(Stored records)
=-=-=
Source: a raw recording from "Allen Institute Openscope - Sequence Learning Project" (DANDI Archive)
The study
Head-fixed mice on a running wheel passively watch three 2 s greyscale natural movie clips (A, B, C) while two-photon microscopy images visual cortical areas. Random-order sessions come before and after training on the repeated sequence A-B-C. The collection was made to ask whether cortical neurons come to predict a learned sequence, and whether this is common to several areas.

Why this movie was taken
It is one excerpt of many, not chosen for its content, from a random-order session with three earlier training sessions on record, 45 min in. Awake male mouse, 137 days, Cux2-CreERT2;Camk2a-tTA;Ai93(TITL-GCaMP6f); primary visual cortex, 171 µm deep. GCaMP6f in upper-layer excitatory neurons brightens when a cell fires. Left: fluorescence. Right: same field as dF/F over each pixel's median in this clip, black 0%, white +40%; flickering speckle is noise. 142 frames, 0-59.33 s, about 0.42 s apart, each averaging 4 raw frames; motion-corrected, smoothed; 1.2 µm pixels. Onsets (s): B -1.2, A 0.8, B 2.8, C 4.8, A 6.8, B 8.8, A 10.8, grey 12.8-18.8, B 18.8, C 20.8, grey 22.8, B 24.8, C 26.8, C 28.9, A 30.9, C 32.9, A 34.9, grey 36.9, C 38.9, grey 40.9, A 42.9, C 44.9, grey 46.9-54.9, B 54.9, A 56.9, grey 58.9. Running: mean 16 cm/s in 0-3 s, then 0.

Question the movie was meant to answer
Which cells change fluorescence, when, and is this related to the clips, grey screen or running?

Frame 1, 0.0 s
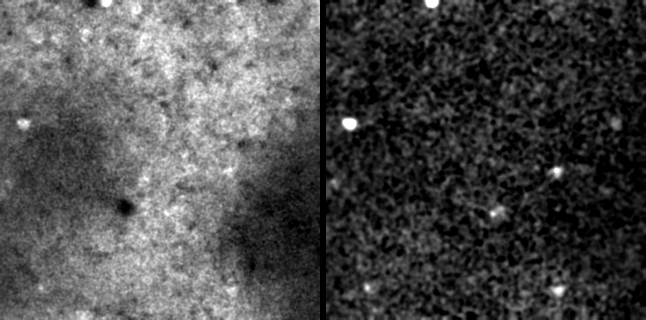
In layer 2/3 of primary visual cortex, excitatory pyramidal neurons receive visual input, largely by way of layer 4, along with recurrent and feedback input and signals linked to arousal and locomotion. When one of them spikes, calcium enters through voltage-gated channels and GCaMP6f brightens, then fades over several hundred milliseconds. Each signal therefore reports recent firing rather than single spikes. The clips and grey periods now come in random order, so the excerpt can show which neurons follow a particular clip, grey onset or running. One pass cannot show whether training left a prediction of A-B-C.

At this moment the mouse is running and clip B has been on for about 1.2 s. Activity is sparse: two soma-sized spots are strongly above their own medians, a few others are moderately raised, and most of the tissue stays at the noise level. One of the moderate signals is a compact spot beside a fainter patch, perhaps a soma with a neighbouring cell or process. The active cells are scattered rather than clustered, as expected in mouse V1, where neighbours often differ in tuning. The broad dim regions in the raw fluorescence are probably shadows of overlying vessels, not silent cortex. Clip B and running coincide here, so neither can yet be credited.

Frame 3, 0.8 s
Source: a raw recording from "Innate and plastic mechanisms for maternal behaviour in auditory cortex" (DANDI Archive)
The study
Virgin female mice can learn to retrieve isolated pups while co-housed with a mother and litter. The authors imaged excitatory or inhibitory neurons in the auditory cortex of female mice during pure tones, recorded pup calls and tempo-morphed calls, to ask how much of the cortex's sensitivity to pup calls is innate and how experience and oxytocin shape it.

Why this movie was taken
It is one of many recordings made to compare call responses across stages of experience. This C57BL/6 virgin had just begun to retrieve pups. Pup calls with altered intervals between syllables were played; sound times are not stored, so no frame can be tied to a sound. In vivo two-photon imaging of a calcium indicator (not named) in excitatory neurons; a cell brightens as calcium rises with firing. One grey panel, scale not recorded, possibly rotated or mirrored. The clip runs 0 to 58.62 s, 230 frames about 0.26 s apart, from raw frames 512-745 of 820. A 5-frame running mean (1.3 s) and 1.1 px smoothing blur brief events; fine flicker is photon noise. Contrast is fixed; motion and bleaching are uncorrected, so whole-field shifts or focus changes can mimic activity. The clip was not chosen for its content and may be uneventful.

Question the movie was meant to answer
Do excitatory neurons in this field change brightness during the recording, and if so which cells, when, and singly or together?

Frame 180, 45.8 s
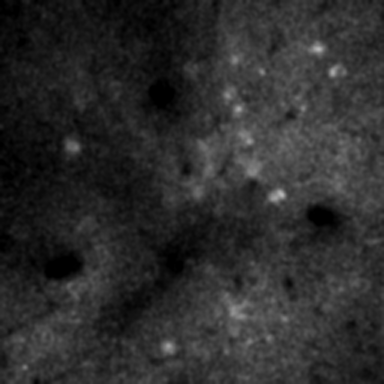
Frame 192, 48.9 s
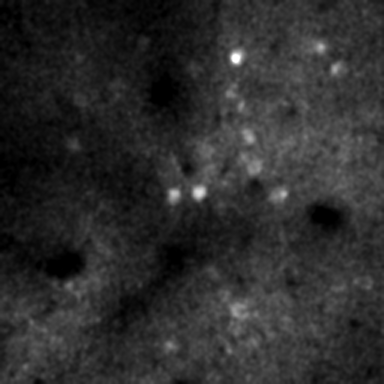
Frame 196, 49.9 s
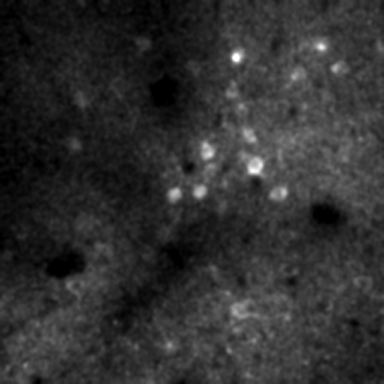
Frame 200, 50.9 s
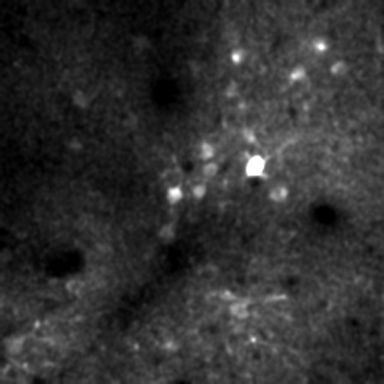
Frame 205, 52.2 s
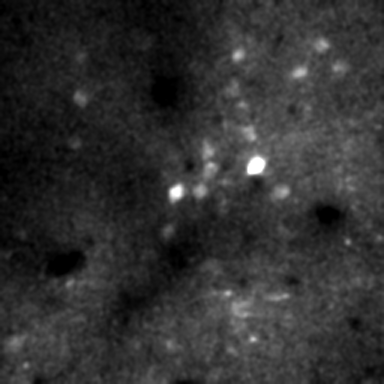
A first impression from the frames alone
The largest episode recruits cells in sequence across the field over about 5 s. Seen: the pair rises first (46.8-47.4 s), the upper neuron by 48.4 s, the cluster and third upper right soma at 49-50 s. By about 50.9-51.7 s the lower processes, a soma-like body with fine dots in the lower left corner, and a left-region soma are also brighter. The lower left body is not in the notes. Inference: this is much slower than a single synaptic volley, so it could be successive sounds recruiting different cells, rising arousal, or slow recurrent build-up. It is not a smooth wave, because distant cells rise between near ones. Focus changes from about 49.5 s could exaggerate the late, weak members.

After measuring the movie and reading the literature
Staggered cell firing, perhaps two adjoining bursts
In a mouse listening to pup calls, brain cells really did light up at different moments over about four seconds, with three starting early and most following later, but this one episode cannot tell us whether it was two separate bursts or one gradual build-up, and the order was not seen again in two other recordings of the same cells.

Neither the cause nor the number of events can be settled: sound times and behaviour are missing, and the test for two separate events came out ambiguous.

The staggering itself is real. Of 14 named cells and processes, all brighten, though the left soma is weak. Three start at frames 185-189 (the vessel pair, then the upper neuron) and eleven at 194-201, about 4 s in all. Automatically chosen regions give the same picture. Identical onsets injected into quiet traces returned spreads of only 1.6-3.2 frames, so the running mean, spatial smoothing and fit cannot produce the early-late separation. They do hide most of the order within the late group. The excerpt begins and ends outside the episode; the excerpting did not create it.

I prefer two adjoining bursts, at about even odds. One cell of the pair rises twice, at 186.0 and 198.6, the second time with the late group. Against this, one edge body starts at 193.0, and a gap this long is not unusual for a smooth build-up (p 0.15-0.36). Trios of onsets also occur in 10 of 140 background windows, so the early trio may be ordinary.

The late burst is not chance: 11 onsets within five frames against a 95% null of 7. It is the third of three peaks about 40 frames apart, and the recording lengths are compatible with 40-frame trials. Yet correction for the periods scanned gives p 0.39, and 0 of 5 other movies show the spacing. A call response is therefore possible, not shown.

Focus change does not explain the late members at frames 197-202, where static structure is as well matched as in quiet frames. At 204-208 it is worse and movement is largest. Movement begins near frame 188, so arousal remains open, though the best correlation places motion after activity.

A planar wave is not supported (p 0.40). Distance tests are mixed: p 0.045 for all members, 0.13 for cell bodies, and 0.023 for late members, post hoc. The pair-first order recurs in 0 of 2 other recordings of this field. Tight onset clusters are common, in 4 of 5 other movies, including the one pup-naive mouse; slow ones exceed chance in 1 of 5.

The nearest paper opened, PMC9534770, reports brief population events with distinct ongoing and evoked members. What is left as new is a single staggered episode of unknown cause. The source paper could not be opened; the record does not mention recruitment order. Real, but ordinary.

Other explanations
(a) One slow recurrent build-up, 20%: not excluded by the gap test; 20-frame clustering exceeds chance (18 vs 13). Against: re-excitation of 1 pair cell, order absent in 2 of 2 other movies of the field.
(b) Arousal or movement recruiting cells, 25% (may overlap others): shift climbs from frame 188 to 2.1 px at 205 and motion correlates with onset (0.36 vs null 0.26). Against: best lag at range edge, motion after activity; 0 of 5 other movies exceed the null at a lag inside the range (NV43 tempo only ties, 0.18 vs 0.18); event 118 has little shift. No pupil, whisker or running data.
(c) Successive sounds recruiting different cells, 15%: untestable without sound times.
(d) Focus or motion making the late members, under 5%: rejected for 197-202, open for 204-208.
(e) Chance: the late burst is not chance (11 onsets in 5 frames, null 95% of 7, p<0.001); the early trio adjoining it may be.

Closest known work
PMC9534770 (passages opened), nearest: awake auditory cortex makes brief synchronous population events (327 +/-131 ms; 0.42 Hz without sound), with different ongoing and evoked assemblies. Same: population events with differing members. Differs: 30 Hz, up to 1,200 cells, known sounds; what remains here is one staggered 4 s episode. PMC12685297 (passages opened): repeats of one sound recruit different ensembles; differs in tones with known times. PMC13326863 (passages opened): excitatory cells imaged with spontaneous and sound-evoked movements; relevant to rival (b). PMC10372447 (passages opened): L5 network activity, no sequence seen. PMC8387235 (passages opened): related co-housing study by units and photometry. PMC8057817 (abstract): OFF responses as network dynamics. PMC10499203 (abstract): locomotion and sound ensembles.

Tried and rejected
Travelling wave: plane p 0.40; distance tests mixed. Focus artefact: rejected for frames 197-202 only. One simultaneous event blurred by averaging: rejected. Fixed cell order: 0 of 2 same-field movies. Same order across this movie's events: upper-right soma 1 leads the bright cell near 118 (116.8, 118.4) but not near 196 (196.2, 195.6). Firm 40-frame clock: not established (corrected p 0.39). Firm two-event split: not established against a smooth build-up.

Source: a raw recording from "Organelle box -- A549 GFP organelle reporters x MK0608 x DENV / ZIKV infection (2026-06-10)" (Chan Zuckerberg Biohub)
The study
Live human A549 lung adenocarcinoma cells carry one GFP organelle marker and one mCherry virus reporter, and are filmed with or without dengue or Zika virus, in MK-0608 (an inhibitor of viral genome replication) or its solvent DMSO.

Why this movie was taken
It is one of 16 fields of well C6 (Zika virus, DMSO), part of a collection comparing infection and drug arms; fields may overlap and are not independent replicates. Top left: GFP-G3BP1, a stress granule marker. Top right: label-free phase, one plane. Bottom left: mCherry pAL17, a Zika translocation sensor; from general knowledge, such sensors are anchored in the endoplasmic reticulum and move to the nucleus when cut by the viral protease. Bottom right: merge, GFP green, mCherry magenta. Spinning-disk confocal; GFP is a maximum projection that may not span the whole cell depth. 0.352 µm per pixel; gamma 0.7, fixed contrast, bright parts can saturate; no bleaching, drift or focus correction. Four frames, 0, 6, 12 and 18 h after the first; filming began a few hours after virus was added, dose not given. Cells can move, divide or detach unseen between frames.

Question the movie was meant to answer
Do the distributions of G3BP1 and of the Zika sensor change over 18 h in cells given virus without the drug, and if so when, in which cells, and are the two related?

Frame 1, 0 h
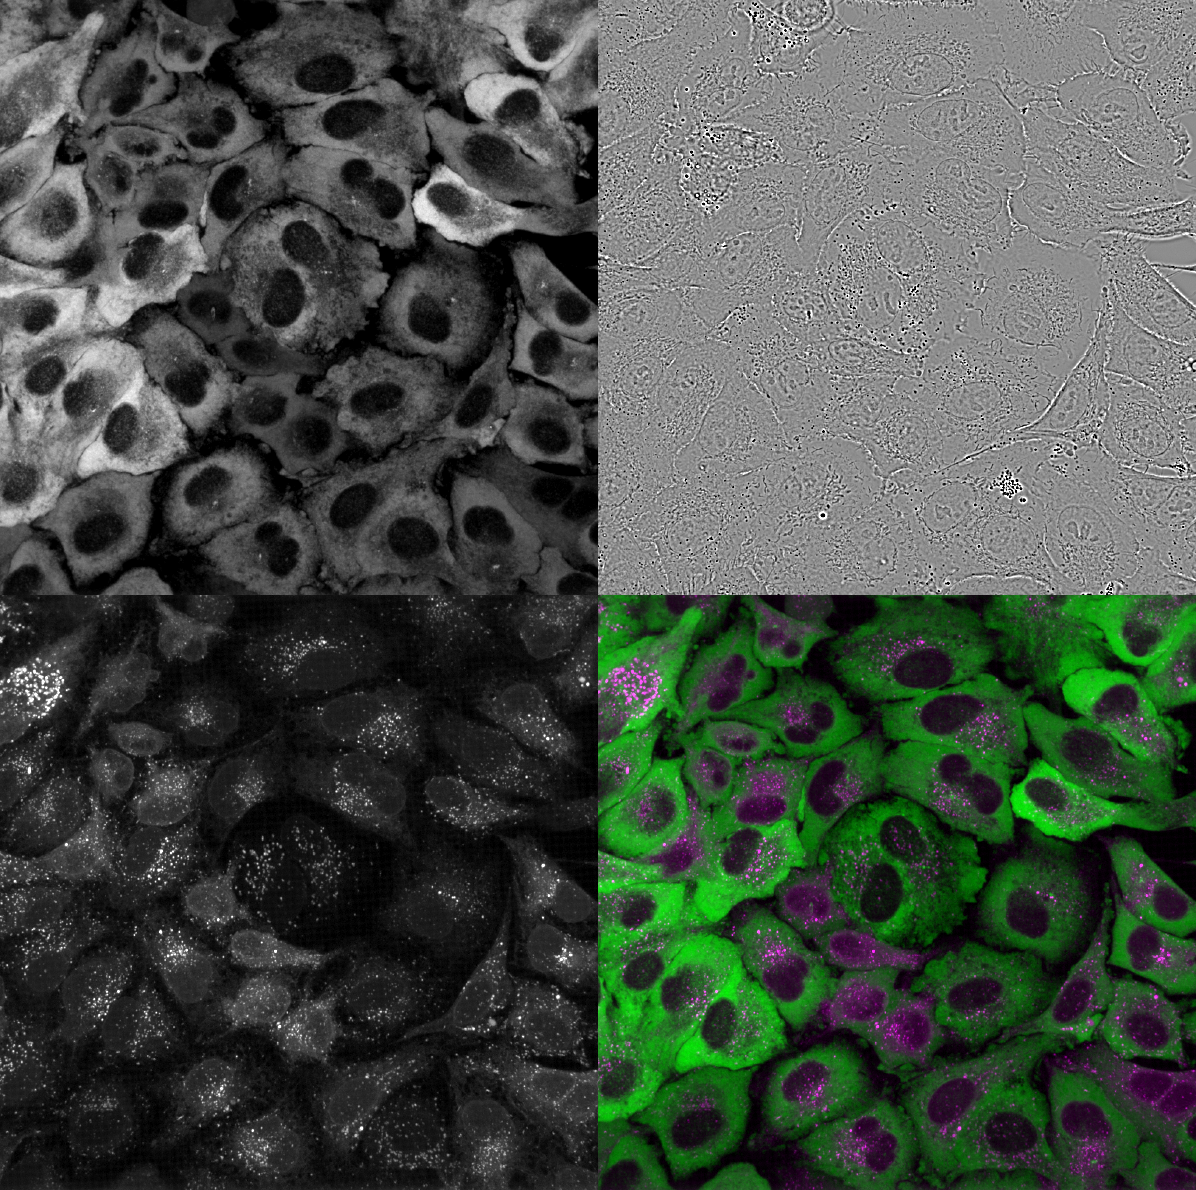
These A549 lung epithelial cells form a nearly confluent sheet, and a few hours after Zika was added they look unstressed by the G3BP1 criterion. G3BP1 is an RNA-binding protein that is normally dispersed in the cytoplasm. When translation initiation stalls, for example after double-stranded RNA activates PKR, it binds the released mRNAs and condenses into stress granules. Here it fills the cytoplasm smoothly and is excluded from nuclei; the sparse fine specks in some cells also occur in uninfected fields of this dataset and fall short of clear stress granules. Its level varies severalfold between neighbours, probably reflecting unequal transgene expression.

Zika translates its genome on the endoplasmic reticulum, where the NS2B-NS3 protease cuts the viral polyprotein. The sensor should be cut there too, freeing mCherry to enter the nucleus. At present the sensor still looks largely uncut: in many cells it forms a weak reticular haze and a thin rim around the nucleus, as an ER-anchored protein would, and few nuclei rise much above their cytoplasm. The brighter perinuclear puncta are probably lysosomes or aggregates, since mCherry resists lysosomal degradation; they need not mark infection, and uninfected cells have them too. A few small central cells carry more diffuse sensor, with faint nuclear signal, but little G3BP1, so faint nuclear mCherry is part of the baseline.

With replication uninhibited, the test is whether nuclear sensor and G3BP1 granules appear, and whether they do so in the same cells.

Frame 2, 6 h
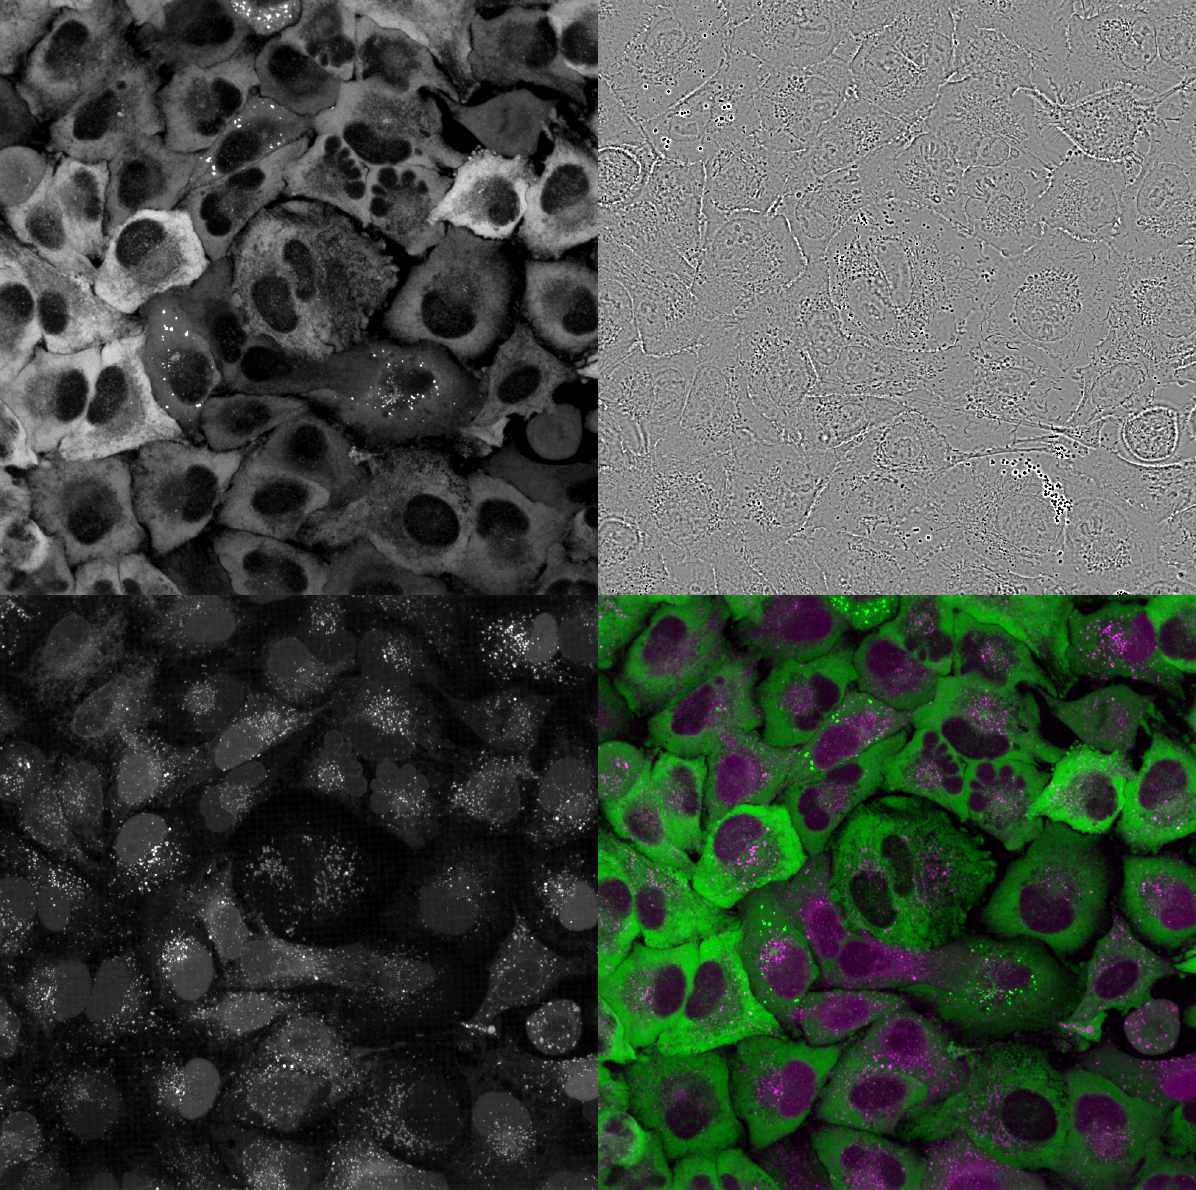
By 6 h, many cells have probably begun making active Zika protease: mCherry now fills their nuclei smoothly, often above the surrounding cytoplasm, as expected if the sensor is being cut from the ER. The rise varies between cells, but uninfected cells filmed in parallel show no such shift over these 6 h, nor does a Zika field held in MK-0608, which favours viral replication as the cause. The giant binucleate cell's nuclei stay dark, but it has little diffuse sensor to report cleavage.

About four cells have condensed G3BP1 into bright cytoplasmic granules, probably stress granules formed as translation initiation stalls, perhaps through PKR sensing viral RNA. The granules are separate from the mCherry puncta, and several very high G3BP1 expressers remain smooth, so overexpression alone does not explain them. Two granule-bearing cells have clear nuclear sensor and another has only weak signal, while many sensor-positive nuclei lack granules. Granules therefore mark a minority; Zika is known to suppress their assembly (PMC6613768), but six-hour gaps could also miss transient ones.

Two adjacent cells above the giant cell have strongly lobed nuclei. Their sensor signal is modest but already about twice as strong in the lobes as in the cytoplasm, with smooth G3BP1, so cleavage has probably started there too. Similar lobed nuclei occur in uninfected fields, so the shape itself need not come from infection.

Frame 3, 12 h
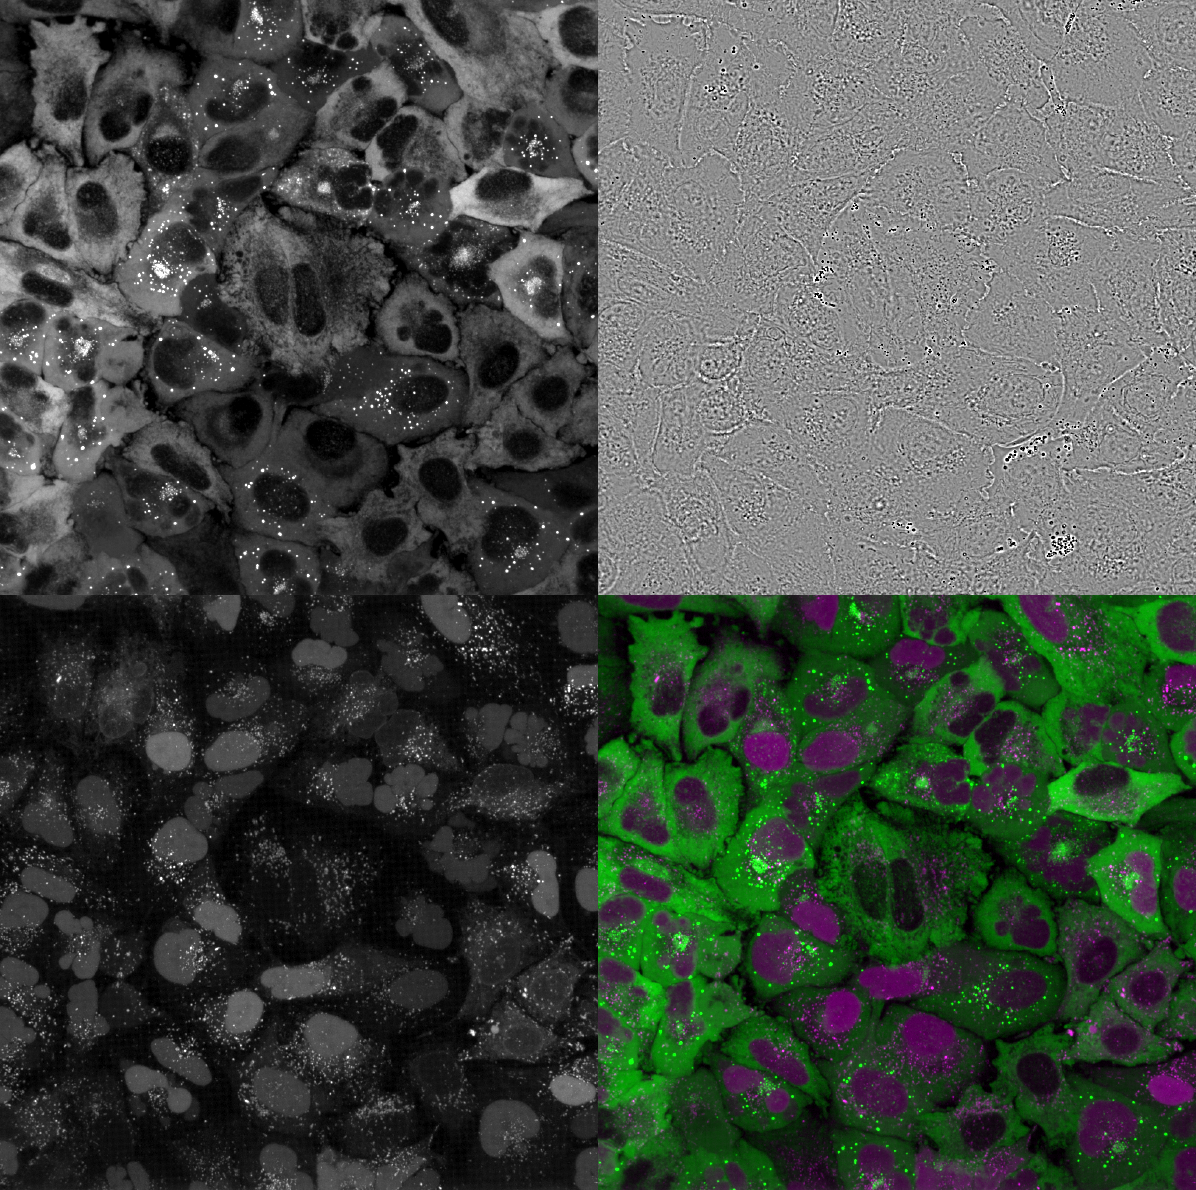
Stress granule assembly has spread to roughly twenty cells, mostly those where the Zika sensor now fills the nucleus above a depleted cytoplasm, suggesting that protease activity and translational stress rise together. Uninfected fields show no comparable granules. The bright G3BP1 expresser beside the giant cell shows the order: nuclear sensor without granules at 6 h, then many granules now. Probably viral RNA, or ER stress acting through PERK, slows initiation faster than Zika can suppress assembly.

Granules are not always a one-way step. At least two cells with granules at 6 h still have them, so these are either long-lived or reformed. But the sensor-positive granule cell up and to one side of the giant cell is matched now, by position and neighbours, to a cell with an even stronger nuclear sensor and almost smooth G3BP1. Its granules have probably dissolved while protease activity continued, as expected if Zika's suppression of stress granules can win for a time.

Many cells also gather finer G3BP1 foci beside the nucleus, where Zika replication compartments usually form. In fixed infected cells G3BP1 colocalises with viral double-stranded RNA (PMC6613768), so recruitment there is plausible but untested here. Several other strongly sensor-positive nuclei still lack granules, so cleavage alone is not sufficient, while the giant cell and several others remain smooth with little nuclear sensor.

The two lobed-nucleus cells have gained granules, and their nuclear sensor has strengthened to several times the cytoplasmic level. More nuclei are lobed, but uninfected cells also have many lobed nuclei by this time, so lobing cannot be read as a sign of infection.

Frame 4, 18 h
=-=-=
*Task instructions*: Which of the lines above hold the string "Archive"? Copy each one.

*Task output*:
Source: a raw recording from "Allen Institute Openscope - Sequence Learning Project" (DANDI Archive)
Source: a raw recording from "Innate and plastic mechanisms for maternal behaviour in auditory cortex" (DANDI Archive)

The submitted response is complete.